What is being asked — Starting at the line that contains "Question the movie was meant to answer", write out every line through the end of the records below exactly as it appears, and leave out all pictures.

Entries shown —

————

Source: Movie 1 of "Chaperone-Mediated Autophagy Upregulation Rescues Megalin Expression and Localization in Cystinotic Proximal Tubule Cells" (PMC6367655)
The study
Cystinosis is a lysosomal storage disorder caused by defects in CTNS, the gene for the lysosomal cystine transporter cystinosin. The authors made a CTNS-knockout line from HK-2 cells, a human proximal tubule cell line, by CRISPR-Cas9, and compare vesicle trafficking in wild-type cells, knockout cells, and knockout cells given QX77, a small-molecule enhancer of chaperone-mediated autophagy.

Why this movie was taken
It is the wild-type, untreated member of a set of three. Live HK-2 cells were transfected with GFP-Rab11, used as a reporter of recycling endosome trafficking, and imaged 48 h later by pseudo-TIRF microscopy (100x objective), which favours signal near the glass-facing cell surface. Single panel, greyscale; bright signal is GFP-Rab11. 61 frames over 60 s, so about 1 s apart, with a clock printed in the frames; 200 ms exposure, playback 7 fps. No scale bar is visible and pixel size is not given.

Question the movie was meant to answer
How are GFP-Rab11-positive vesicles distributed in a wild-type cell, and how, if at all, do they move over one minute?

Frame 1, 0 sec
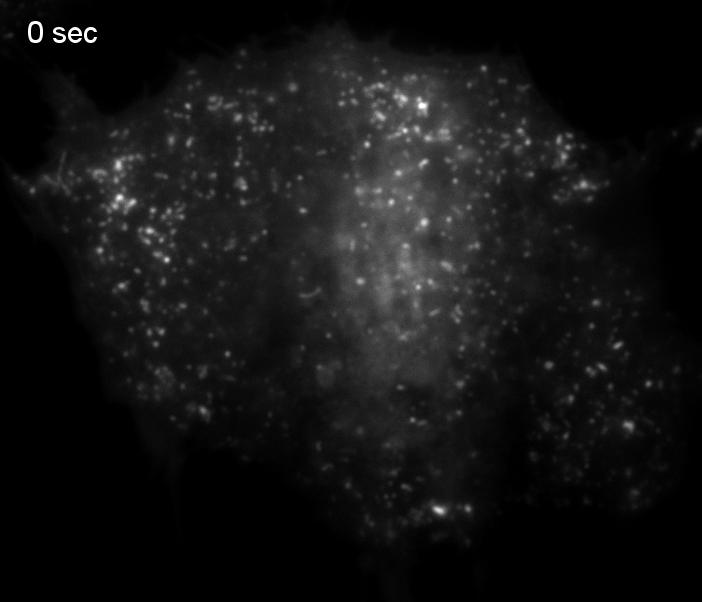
This flattened HK-2 proximal tubule cell carries a dispersed pool of GFP-Rab11 recycling endosomes. From other work, Rab11 in its GTP-bound form sits on these membranes and recruits effectors, such as FIP proteins and myosin V. These, together with microtubule motors, carry internalised receptors back to the plasma membrane. In proximal tubule, that return route helps keep megalin at the surface for protein reabsorption. Cystinosin exports cystine from lysosomes, a different compartment, so the study asks whether losing it also disturbs this traffic; this wild-type cell sets the baseline.

Hundreds of Rab11-positive structures lie near the glass-facing membrane, mostly separate puncta, with denser groups toward the margins, where carriers may be gathering close to the surface or held on cortical actin. A few carriers are short rods or curved threads, such as the one left of the cell centre, consistent with the tubules recycling endosomes are known to form, although closely spaced vesicles could look similar. The central haze is probably cytosolic GFP-Rab11 plus deeper, perhaps perinuclear, endosomes out of focus. The brightest spots could be large endosomes or unresolved clusters, and overexpression may enlarge the pool. One frame cannot say which carriers are moving, docked or fusing; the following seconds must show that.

————

Output of the task —
Question the movie was meant to answer
How are GFP-Rab11-positive vesicles distributed in a wild-type cell, and how, if at all, do they move over one minute?

Frame 1, 0 sec
This flattened HK-2 proximal tubule cell carries a dispersed pool of GFP-Rab11 recycling endosomes. From other work, Rab11 in its GTP-bound form sits on these membranes and recruits effectors, such as FIP proteins and myosin V. These, together with microtubule motors, carry internalised receptors back to the plasma membrane. In proximal tubule, that return route helps keep megalin at the surface for protein reabsorption. Cystinosin exports cystine from lysosomes, a different compartment, so the study asks whether losing it also disturbs this traffic; this wild-type cell sets the baseline.

Hundreds of Rab11-positive structures lie near the glass-facing membrane, mostly separate puncta, with denser groups toward the margins, where carriers may be gathering close to the surface or held on cortical actin. A few carriers are short rods or curved threads, such as the one left of the cell centre, consistent with the tubules recycling endosomes are known to form, although closely spaced vesicles could look similar. The central haze is probably cytosolic GFP-Rab11 plus deeper, perhaps perinuclear, endosomes out of focus. The brightest spots could be large endosomes or unresolved clusters, and overexpression may enlarge the pool. One frame cannot say which carriers are moving, docked or fusing; the following seconds must show that.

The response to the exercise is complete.